É aqui que entra a distinção kantiana entre autonomia e
heteronomia. A pessoa só pode assumir-se como um fim em si mesmo se for
autónoma, ou seja, se se guiar pela sua razão em todas as dimensões da sua
vida, inclusive no campo da moralidade. A autonomia, neste sentido, significa
independência racional (aquilo a que Kant também chama maioridade) – a palavra
autonomia tem origem em duas palavras gregas: ‘autos’, que significa ‘si
próprio’ e ‘nomos’ que significa ‘norma’ ou ‘lei’, daqui se depreende que quem
é autónomo segue as suas próprias leis, ou seja, não está dependente de normas
morais exteriores. Isto é interessante, porque, de acordo com Kant, se
seguirmos a nossa razão estamos a ser autónomos e, ao mesmo tempo, estamos a
instituir uma legislação universal, porque a razão é universal (é idêntica em todos
os sujeitos e permite o acordo da ação de todos os sujeitos racionais, se estes
cumprirem a lei moral).
A heteronomia é, pelo contrário, um estado de dependência –
‘heteros’, em Grego antigo significa ‘outro’, o que nos leva a concluir que a
heteronomia significa seguirmos as normas/leis/máximas ditadas por outros, é
sermos dependentes da vontade dos outros (sejam eles pessoas, instituições,
grupos sociais ou a sociedade).
Kant conclui a exposição do seu sistema moral com um elogio à
dignidade da virtude. No reino dos fins, tudo tem um preço ou uma dignidade. Se
algo tem um preço, pode ser trocado por qualquer outra coisa.
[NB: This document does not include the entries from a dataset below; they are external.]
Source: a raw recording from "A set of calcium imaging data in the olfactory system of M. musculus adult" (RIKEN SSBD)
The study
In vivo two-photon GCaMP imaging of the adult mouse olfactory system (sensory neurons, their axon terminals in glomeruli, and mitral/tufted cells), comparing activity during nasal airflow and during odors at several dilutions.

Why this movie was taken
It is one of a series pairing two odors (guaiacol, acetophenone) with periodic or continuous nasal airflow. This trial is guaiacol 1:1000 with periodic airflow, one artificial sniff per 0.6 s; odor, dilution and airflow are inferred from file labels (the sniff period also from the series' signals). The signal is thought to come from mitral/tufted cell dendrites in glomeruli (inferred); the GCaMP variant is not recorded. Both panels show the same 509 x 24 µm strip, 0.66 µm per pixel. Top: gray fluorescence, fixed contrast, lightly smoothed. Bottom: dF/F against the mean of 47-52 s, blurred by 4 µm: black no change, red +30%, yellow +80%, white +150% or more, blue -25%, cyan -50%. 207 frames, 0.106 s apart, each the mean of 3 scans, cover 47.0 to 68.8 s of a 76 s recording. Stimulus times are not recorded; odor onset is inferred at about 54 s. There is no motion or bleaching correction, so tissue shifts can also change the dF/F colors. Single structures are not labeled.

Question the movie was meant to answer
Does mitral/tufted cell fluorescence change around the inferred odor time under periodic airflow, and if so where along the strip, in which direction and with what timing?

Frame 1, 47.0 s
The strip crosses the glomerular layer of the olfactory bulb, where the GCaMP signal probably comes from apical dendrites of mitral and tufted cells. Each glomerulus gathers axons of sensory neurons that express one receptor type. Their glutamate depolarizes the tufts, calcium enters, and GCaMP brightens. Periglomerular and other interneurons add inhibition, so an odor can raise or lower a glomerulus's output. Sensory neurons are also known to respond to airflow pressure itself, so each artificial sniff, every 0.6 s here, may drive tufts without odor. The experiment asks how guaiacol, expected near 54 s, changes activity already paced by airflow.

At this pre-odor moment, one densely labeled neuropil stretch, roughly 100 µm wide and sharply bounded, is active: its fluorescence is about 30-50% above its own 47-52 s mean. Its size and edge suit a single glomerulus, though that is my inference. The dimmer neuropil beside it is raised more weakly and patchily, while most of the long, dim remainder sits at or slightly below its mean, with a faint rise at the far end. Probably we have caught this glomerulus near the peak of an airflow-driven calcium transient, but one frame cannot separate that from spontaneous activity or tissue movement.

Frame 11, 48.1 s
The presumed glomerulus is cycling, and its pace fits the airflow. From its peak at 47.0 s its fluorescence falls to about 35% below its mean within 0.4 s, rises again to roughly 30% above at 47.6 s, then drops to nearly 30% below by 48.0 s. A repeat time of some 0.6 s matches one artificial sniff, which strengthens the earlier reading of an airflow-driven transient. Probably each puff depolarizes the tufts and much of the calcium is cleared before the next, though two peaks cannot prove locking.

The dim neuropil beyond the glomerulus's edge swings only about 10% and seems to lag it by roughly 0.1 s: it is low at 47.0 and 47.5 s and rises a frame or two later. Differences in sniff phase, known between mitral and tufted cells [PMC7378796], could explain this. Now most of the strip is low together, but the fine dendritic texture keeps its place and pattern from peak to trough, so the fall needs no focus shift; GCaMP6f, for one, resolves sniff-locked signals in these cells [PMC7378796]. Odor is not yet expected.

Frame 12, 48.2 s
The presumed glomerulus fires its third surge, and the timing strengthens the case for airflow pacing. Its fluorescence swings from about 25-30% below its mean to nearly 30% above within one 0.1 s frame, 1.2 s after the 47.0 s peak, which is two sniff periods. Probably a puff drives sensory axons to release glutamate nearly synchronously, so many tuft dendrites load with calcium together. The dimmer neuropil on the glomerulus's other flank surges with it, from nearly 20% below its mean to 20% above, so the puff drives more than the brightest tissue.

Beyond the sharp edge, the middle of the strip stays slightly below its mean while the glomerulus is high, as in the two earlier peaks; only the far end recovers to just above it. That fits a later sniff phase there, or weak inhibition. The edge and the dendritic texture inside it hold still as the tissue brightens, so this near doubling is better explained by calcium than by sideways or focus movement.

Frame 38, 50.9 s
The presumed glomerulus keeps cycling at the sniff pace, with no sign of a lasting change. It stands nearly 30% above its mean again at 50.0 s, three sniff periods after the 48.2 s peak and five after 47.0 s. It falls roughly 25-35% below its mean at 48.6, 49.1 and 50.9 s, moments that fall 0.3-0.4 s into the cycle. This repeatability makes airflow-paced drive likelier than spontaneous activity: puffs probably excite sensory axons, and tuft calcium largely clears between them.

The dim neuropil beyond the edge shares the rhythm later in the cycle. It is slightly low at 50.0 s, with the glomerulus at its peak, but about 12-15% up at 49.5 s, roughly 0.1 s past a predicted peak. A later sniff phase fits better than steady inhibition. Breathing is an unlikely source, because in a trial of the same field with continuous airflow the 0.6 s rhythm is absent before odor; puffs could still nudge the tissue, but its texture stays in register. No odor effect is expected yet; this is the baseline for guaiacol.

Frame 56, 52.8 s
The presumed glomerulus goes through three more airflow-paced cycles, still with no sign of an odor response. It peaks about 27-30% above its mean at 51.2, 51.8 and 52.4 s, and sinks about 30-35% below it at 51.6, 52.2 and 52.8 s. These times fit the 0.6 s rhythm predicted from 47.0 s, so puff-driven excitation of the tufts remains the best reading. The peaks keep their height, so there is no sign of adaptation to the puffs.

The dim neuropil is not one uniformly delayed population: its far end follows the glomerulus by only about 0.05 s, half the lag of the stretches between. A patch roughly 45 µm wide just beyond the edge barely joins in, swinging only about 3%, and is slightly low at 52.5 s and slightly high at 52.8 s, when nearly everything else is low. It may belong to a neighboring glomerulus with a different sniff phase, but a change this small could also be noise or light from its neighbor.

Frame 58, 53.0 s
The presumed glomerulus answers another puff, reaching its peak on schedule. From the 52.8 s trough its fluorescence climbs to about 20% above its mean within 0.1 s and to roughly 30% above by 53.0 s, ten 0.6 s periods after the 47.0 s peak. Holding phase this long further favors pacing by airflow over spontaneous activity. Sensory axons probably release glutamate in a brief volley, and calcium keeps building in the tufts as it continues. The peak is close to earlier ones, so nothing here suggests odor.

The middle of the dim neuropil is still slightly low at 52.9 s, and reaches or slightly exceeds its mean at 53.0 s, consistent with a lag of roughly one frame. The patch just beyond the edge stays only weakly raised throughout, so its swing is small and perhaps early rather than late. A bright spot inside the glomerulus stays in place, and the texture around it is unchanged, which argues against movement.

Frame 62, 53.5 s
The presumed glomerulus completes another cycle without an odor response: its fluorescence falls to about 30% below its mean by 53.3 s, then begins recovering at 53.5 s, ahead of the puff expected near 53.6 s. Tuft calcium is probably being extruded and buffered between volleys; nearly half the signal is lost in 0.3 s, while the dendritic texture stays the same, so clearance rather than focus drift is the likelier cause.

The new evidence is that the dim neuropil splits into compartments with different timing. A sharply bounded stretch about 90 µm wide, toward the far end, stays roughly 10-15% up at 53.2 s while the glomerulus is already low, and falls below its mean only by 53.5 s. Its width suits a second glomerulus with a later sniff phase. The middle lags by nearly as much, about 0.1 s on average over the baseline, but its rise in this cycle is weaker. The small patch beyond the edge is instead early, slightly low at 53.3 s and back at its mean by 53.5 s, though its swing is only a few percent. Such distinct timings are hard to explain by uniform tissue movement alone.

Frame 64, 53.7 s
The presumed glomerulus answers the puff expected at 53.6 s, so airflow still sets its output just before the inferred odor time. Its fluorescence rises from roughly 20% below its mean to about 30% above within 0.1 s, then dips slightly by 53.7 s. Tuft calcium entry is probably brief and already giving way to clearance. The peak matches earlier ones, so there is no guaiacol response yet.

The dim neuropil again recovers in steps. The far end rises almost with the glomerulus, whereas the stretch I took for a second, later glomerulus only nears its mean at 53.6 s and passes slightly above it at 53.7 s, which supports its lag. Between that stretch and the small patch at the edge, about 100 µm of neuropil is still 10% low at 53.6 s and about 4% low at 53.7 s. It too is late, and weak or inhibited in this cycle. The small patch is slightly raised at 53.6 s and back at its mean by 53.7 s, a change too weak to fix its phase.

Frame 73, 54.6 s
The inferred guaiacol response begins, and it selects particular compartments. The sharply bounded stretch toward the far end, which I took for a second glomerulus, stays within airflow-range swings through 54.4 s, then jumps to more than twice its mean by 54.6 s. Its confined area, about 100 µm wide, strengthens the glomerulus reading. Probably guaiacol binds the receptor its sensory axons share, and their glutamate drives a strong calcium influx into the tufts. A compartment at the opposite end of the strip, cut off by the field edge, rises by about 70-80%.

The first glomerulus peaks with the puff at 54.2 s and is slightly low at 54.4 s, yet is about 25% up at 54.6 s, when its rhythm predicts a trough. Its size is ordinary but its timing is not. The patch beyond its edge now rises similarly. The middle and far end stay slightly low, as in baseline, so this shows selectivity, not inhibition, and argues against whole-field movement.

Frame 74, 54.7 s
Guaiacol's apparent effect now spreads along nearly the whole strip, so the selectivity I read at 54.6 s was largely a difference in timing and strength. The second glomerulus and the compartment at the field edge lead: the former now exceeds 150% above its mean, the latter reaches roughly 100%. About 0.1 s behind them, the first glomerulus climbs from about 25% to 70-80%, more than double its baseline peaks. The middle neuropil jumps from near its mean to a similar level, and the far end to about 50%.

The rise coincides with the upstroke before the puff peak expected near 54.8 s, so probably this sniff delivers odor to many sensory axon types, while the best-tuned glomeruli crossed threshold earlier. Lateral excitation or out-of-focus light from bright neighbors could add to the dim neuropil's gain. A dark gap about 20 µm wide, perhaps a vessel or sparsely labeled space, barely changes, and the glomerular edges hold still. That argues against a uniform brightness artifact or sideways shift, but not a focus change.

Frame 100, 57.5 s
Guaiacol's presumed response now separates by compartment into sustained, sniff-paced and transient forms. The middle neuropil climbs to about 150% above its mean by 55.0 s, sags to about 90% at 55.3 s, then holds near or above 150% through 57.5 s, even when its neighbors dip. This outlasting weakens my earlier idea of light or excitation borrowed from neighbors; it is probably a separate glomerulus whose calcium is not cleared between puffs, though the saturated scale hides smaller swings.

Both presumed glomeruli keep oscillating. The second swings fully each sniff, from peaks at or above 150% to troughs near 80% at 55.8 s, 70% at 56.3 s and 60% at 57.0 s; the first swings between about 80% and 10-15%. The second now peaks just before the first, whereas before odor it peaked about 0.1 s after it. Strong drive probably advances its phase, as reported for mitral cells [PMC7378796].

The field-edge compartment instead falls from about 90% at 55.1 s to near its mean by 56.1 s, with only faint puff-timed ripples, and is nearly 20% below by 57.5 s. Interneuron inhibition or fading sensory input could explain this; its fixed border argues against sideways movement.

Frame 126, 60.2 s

O que tem
dignidade é único e não pode ser trocado; está além do preço.
A "moralidade, e a humanidade enquanto capaz de moralidade,
são as únicas coisas que têm dignidade. A destreza e a diligência no trabalho
têm um preço venal; a argúcia de espírito, a imaginação viva e as fantasias têm
um preço de sentimento; pelo contrário, a lealdade nas promessas, o bem querer
fundado em princípios (e não no instinto) têm um valor intrínseco." As
palavras de Kant ecoaram ao longo do século XIX e ainda emocionam muitas
pessoas hoje em dia.
Assim, a segunda formulação do imperativo categórico diz-nos que
temos o dever moral de tratar as pessoas como fins em si mesmos e não como
coisas que podem ser usadas para alcançarmos os nossos próprios fins – ou seja,
temos que respeitar a autonomia das outras pessoas, independentemente da sua
condição social ou económica.
Anthony Kenny (Texto adaptado)
Retirado de História Concisa da Filosofia Ocidental, de Anthony
Kenny. Trad. Desidério Murcho, Fernando Martinho, Maria José Figueiredo, Pedro
Santos e Rui Cabral (Temas e Debates, 1999).